Give the data again exactly as it appears, excluding any pictures.

****

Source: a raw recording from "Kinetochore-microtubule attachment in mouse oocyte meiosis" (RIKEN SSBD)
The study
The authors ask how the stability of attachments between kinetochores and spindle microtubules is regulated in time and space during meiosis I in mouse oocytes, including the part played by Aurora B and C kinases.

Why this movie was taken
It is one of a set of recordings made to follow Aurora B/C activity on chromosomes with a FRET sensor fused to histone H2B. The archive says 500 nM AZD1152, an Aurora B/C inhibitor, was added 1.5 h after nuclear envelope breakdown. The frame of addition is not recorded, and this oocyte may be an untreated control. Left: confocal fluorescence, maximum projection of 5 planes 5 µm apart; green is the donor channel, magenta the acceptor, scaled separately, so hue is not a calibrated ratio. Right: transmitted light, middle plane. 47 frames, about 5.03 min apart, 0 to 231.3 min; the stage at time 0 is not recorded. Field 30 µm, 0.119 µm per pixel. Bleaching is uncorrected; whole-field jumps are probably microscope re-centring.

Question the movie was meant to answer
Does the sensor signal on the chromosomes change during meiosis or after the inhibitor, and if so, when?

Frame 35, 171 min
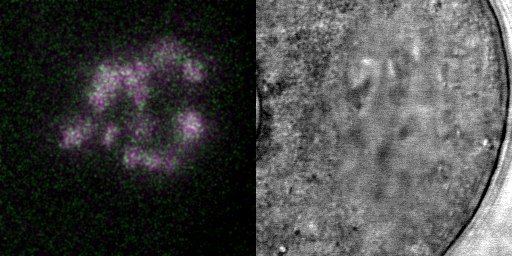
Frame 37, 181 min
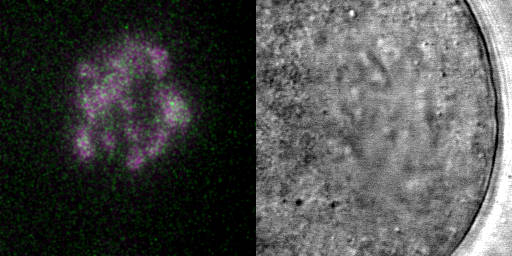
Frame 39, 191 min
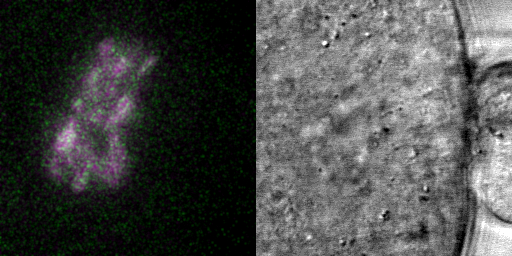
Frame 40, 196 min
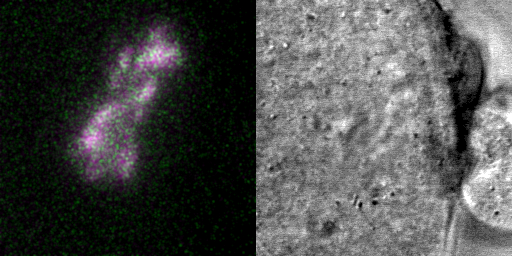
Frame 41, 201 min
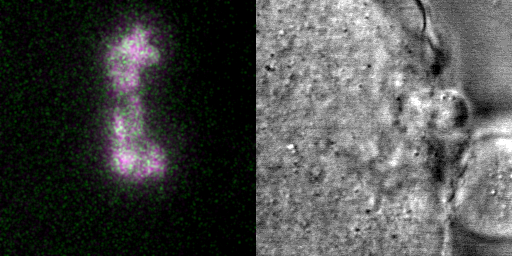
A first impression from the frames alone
Anaphase-like stretching starts without any preceding plate, at about 190 min of recording. Seen: at 181 min the chromosomes still surround an irregular chromatin-poor centre. At 191 min they are thin strands and rods, and at 196 min a stretched array about 20 µm long with strands across its waist. No sampled frame shows an aligned plate. Established: undisturbed mouse oocytes enter anaphase 7-9 h after envelope breakdown (PMC6168559), and Aurora B/C support error correction and checkpoint signalling. Inference: if recording began near envelope breakdown, this oocyte leaves meiosis I several hours early with unresolved attachments, as a checkpoint override would produce. The stage at time 0 is not documented, so the earliness is conditional.

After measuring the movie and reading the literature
Chromosomes stretch apart without a visible plate
In two of four mouse egg cells from a set recorded with an Aurora B/C-blocking drug, the chromosomes stretched as if dividing with no lined-up plate in view and then drew back into one connected mass, a defect already described for eggs lacking these kinases, although which cells received the drug is not recorded.

Missing first: treatment and envelope breakdown time are not recorded for any oocyte, there is no full z-stack, and no checkpoint or homolog marker. The cause, the earliness and the absence of a plate in three dimensions are therefore untested.

What is seen is solid. In L22 the chromosomes form an open irregular ring until about 176 min, begin to close at 181 min, and at 186 min fill a barrel 14.3 by 12.0 µm. At 191-201 min the group narrows to 5.8 µm and reaches about 17 µm, with strands across its waist. At 201 min two lobes share the signal 45:55 and the waist is at 39 % of the weaker lobe; at 211 min it is at 88 %. The group never parts. The result holds over four thresholds, and signal is conserved.

'No plate' holds only for the projected view. L7's edge-on plate is about 15.5 by 8.5 µm, so face-on it would resemble L22's disc at 181-186 min. The centre of the ring also reads bright at 136-146 min. A brief tilted plate has about 30 % probability.

Three of four oocytes stretch, at 181, 191 and about 206 min. Two of four, L22 and L23, do so with no plate seen first and end connected. L23 also extends a large protrusion that disappears. L26 differs: it has a partial plate with chromosomes off it, and ends as two parted masses split 19:81. L7 aligns and does not divide.

The best explanation is an early anaphase I attempt caused by Aurora B/C inhibition weakening error correction and the checkpoint (cause 65 %). Early timing is inferred from L7, which takes about 2.3 h from open ring to plate, and from normal anaphase at 7-9 h. That L22, L23 and L26 were treated is inferred from their behaviour, which is partly circular, and the sensor ratio is too confounded to decide. Whether homologs came apart in L22 is open, since an inhibitor study is cited for unresolved chiasmata.

This is known biology. Disrupting Aurora B/C in mouse oocytes is reported to cause misalignment, premature segregation, and polar bodies that form and retract, with the same said of AZD1152. The source paper was not available, so whether it mentions this is unknown; the record does not. What is left is a 5-min view of the shape change in two oocytes, and a caution that late sensor readings here come from compacting chromatin.

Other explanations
1. Normal timing, recording begun many hours after breakdown (20 %). For: stage unrecorded. Against: L7 begins unaligned and takes about 2.3 h to align; L22 begins scattered.
2. A brief face-on or tilted plate preceded stretching in L22 (30 %; compatible with early anaphase). For: disc of the right size at f37-38, 5 µm planes, core/rim above 1 at f28-29. Against: open irregular ring at f33-36, core/rim 0.59-0.79, only 10-25 min before stretching.
3. Spindle or chromosome collapse without homolog separation (25 %, overlaps the best explanation). For: L22 ends connected; PMC4542505 cites Aurora-inhibited oocytes that fail to activate APC/C and keep chiasmata. Against: near-equal lobes with a deep waist in L22 f41 and L23 f39, cortical protrusion.
4. Early exit for another reason, such as sensor overexpression, or oocyte variability in untreated cells (15 %). For: no treatment record; L7 need not be a control. Against: three similar events, the phenotype expected of the drug.
5. Photodamage or dying oocyte (5 %). For: blebbing and compact end state. Against: L7, same file set and recording length, stays intact.
6. Focus, projection or display alone (under 3 % for stretching). Against: signal conserved, AR robust to threshold, several frames.

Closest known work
Nearest opened: PMC3937256 (opened by passages). Dominant-negative Aurora C in mouse oocytes gives misalignment and polar bodies that start and retract, said to match ZM447439/AZD1152; it cites high ZM447439 as bypassing the checkpoint (Lane 2010, known here only from that citation and its title). Same: species, stage, misalignment, retraction. Different: mainly genetic, no H2B sensor, no 5-min chromosome shape sequence; Aurora C-specific loss delays exit.
PMC4534787 (opened by passages): review listing misalignment, premature segregation and cytokinesis failure for kinase-dead Aurora C, partly recapitulated by AZD1152.
PMC4542505 (opened by passages): review; cites unresolved chiasmata, supports rival 3.
PMC2082075 and PMC5733479 (opened by passages): losing checkpoint proteins hastens anaphase I; different target.
PMC8590096 (opened by passages): a trend for some Aurora B knockout oocytes to extrude 1-2 h early; milder.
PMC6168559 (opened by passages): normal timing only.
PMC2765619 (opened by passages): Bub3 knockdown, missegregation without early anaphase.
PMC7363986 (opened by passages): vitrified oocytes, attachment errors, no early exit.
PMC2903667 and PMC2995614 requested, not open.
Left as new: only the 5-min path from ring to lobes to merged mass, in two oocytes.

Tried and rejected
- Donor/acceptor ratio to assign treatment: rejected, confounded.
- Round body at the cortex, f39-41, as a polar body: rejected, appears after a field/focus jump.
- AR>2 alone as anaphase onset: rejected, also crossed by L7 and early L23; used only with image inspection.
- Component counts as a measure of separation: rejected, unstable with dim chromosomes.
- Automatic waist measure in L26 f42-43: rejected, it finds off-plate chromosomes rather than a division gap (split 94:6); f45-47 are clear.
- Dark centre as a constant feature of L22: rejected, f28-30 read 1.00-1.24.
- Earlier wording that the division 'fails' in all stretched oocytes: narrowed, L26 does not merge.
- Focus loss and frame duplication as causes: rejected.

****

| Written solution |
Source: a raw recording from "Kinetochore-microtubule attachment in mouse oocyte meiosis" (RIKEN SSBD)
The study
The authors ask how the stability of attachments between kinetochores and spindle microtubules is regulated in time and space during meiosis I in mouse oocytes, including the part played by Aurora B and C kinases.

Why this movie was taken
It is one of a set of recordings made to follow Aurora B/C activity on chromosomes with a FRET sensor fused to histone H2B. The archive says 500 nM AZD1152, an Aurora B/C inhibitor, was added 1.5 h after nuclear envelope breakdown. The frame of addition is not recorded, and this oocyte may be an untreated control. Left: confocal fluorescence, maximum projection of 5 planes 5 µm apart; green is the donor channel, magenta the acceptor, scaled separately, so hue is not a calibrated ratio. Right: transmitted light, middle plane. 47 frames, about 5.03 min apart, 0 to 231.3 min; the stage at time 0 is not recorded. Field 30 µm, 0.119 µm per pixel. Bleaching is uncorrected; whole-field jumps are probably microscope re-centring.

Question the movie was meant to answer
Does the sensor signal on the chromosomes change during meiosis or after the inhibitor, and if so, when?

Frame 35, 171 min
Frame 37, 181 min
Frame 39, 191 min
Frame 40, 196 min
Frame 41, 201 min
A first impression from the frames alone
Anaphase-like stretching starts without any preceding plate, at about 190 min of recording. Seen: at 181 min the chromosomes still surround an irregular chromatin-poor centre. At 191 min they are thin strands and rods, and at 196 min a stretched array about 20 µm long with strands across its waist. No sampled frame shows an aligned plate. Established: undisturbed mouse oocytes enter anaphase 7-9 h after envelope breakdown (PMC6168559), and Aurora B/C support error correction and checkpoint signalling. Inference: if recording began near envelope breakdown, this oocyte leaves meiosis I several hours early with unresolved attachments, as a checkpoint override would produce. The stage at time 0 is not documented, so the earliness is conditional.

After measuring the movie and reading the literature
Chromosomes stretch apart without a visible plate
In two of four mouse egg cells from a set recorded with an Aurora B/C-blocking drug, the chromosomes stretched as if dividing with no lined-up plate in view and then drew back into one connected mass, a defect already described for eggs lacking these kinases, although which cells received the drug is not recorded.

Missing first: treatment and envelope breakdown time are not recorded for any oocyte, there is no full z-stack, and no checkpoint or homolog marker. The cause, the earliness and the absence of a plate in three dimensions are therefore untested.

What is seen is solid. In L22 the chromosomes form an open irregular ring until about 176 min, begin to close at 181 min, and at 186 min fill a barrel 14.3 by 12.0 µm. At 191-201 min the group narrows to 5.8 µm and reaches about 17 µm, with strands across its waist. At 201 min two lobes share the signal 45:55 and the waist is at 39 % of the weaker lobe; at 211 min it is at 88 %. The group never parts. The result holds over four thresholds, and signal is conserved.

'No plate' holds only for the projected view. L7's edge-on plate is about 15.5 by 8.5 µm, so face-on it would resemble L22's disc at 181-186 min. The centre of the ring also reads bright at 136-146 min. A brief tilted plate has about 30 % probability.

Three of four oocytes stretch, at 181, 191 and about 206 min. Two of four, L22 and L23, do so with no plate seen first and end connected. L23 also extends a large protrusion that disappears. L26 differs: it has a partial plate with chromosomes off it, and ends as two parted masses split 19:81. L7 aligns and does not divide.

The best explanation is an early anaphase I attempt caused by Aurora B/C inhibition weakening error correction and the checkpoint (cause 65 %). Early timing is inferred from L7, which takes about 2.3 h from open ring to plate, and from normal anaphase at 7-9 h. That L22, L23 and L26 were treated is inferred from their behaviour, which is partly circular, and the sensor ratio is too confounded to decide. Whether homologs came apart in L22 is open, since an inhibitor study is cited for unresolved chiasmata.

This is known biology. Disrupting Aurora B/C in mouse oocytes is reported to cause misalignment, premature segregation, and polar bodies that form and retract, with the same said of AZD1152. The source paper was not available, so whether it mentions this is unknown; the record does not. What is left is a 5-min view of the shape change in two oocytes, and a caution that late sensor readings here come from compacting chromatin.

Other explanations
1. Normal timing, recording begun many hours after breakdown (20 %). For: stage unrecorded. Against: L7 begins unaligned and takes about 2.3 h to align; L22 begins scattered.
2. A brief face-on or tilted plate preceded stretching in L22 (30 %; compatible with early anaphase). For: disc of the right size at f37-38, 5 µm planes, core/rim above 1 at f28-29. Against: open irregular ring at f33-36, core/rim 0.59-0.79, only 10-25 min before stretching.
3. Spindle or chromosome collapse without homolog separation (25 %, overlaps the best explanation). For: L22 ends connected; PMC4542505 cites Aurora-inhibited oocytes that fail to activate APC/C and keep chiasmata. Against: near-equal lobes with a deep waist in L22 f41 and L23 f39, cortical protrusion.
4. Early exit for another reason, such as sensor overexpression, or oocyte variability in untreated cells (15 %). For: no treatment record; L7 need not be a control. Against: three similar events, the phenotype expected of the drug.
5. Photodamage or dying oocyte (5 %). For: blebbing and compact end state. Against: L7, same file set and recording length, stays intact.
6. Focus, projection or display alone (under 3 % for stretching). Against: signal conserved, AR robust to threshold, several frames.

Closest known work
Nearest opened: PMC3937256 (opened by passages). Dominant-negative Aurora C in mouse oocytes gives misalignment and polar bodies that start and retract, said to match ZM447439/AZD1152; it cites high ZM447439 as bypassing the checkpoint (Lane 2010, known here only from that citation and its title). Same: species, stage, misalignment, retraction. Different: mainly genetic, no H2B sensor, no 5-min chromosome shape sequence; Aurora C-specific loss delays exit.
PMC4534787 (opened by passages): review listing misalignment, premature segregation and cytokinesis failure for kinase-dead Aurora C, partly recapitulated by AZD1152.
PMC4542505 (opened by passages): review; cites unresolved chiasmata, supports rival 3.
PMC2082075 and PMC5733479 (opened by passages): losing checkpoint proteins hastens anaphase I; different target.
PMC8590096 (opened by passages): a trend for some Aurora B knockout oocytes to extrude 1-2 h early; milder.
PMC6168559 (opened by passages): normal timing only.
PMC2765619 (opened by passages): Bub3 knockdown, missegregation without early anaphase.
PMC7363986 (opened by passages): vitrified oocytes, attachment errors, no early exit.
PMC2903667 and PMC2995614 requested, not open.
Left as new: only the 5-min path from ring to lobes to merged mass, in two oocytes.

Tried and rejected
- Donor/acceptor ratio to assign treatment: rejected, confounded.
- Round body at the cortex, f39-41, as a polar body: rejected, appears after a field/focus jump.
- AR>2 alone as anaphase onset: rejected, also crossed by L7 and early L23; used only with image inspection.
- Component counts as a measure of separation: rejected, unstable with dim chromosomes.
- Automatic waist measure in L26 f42-43: rejected, it finds off-plate chromosomes rather than a division gap (split 94:6); f45-47 are clear.
- Dark centre as a constant feature of L22: rejected, f28-30 read 1.00-1.24.
- Earlier wording that the division 'fails' in all stretched oocytes: narrowed, L26 does not merge.
- Focus loss and frame duplication as causes: rejected.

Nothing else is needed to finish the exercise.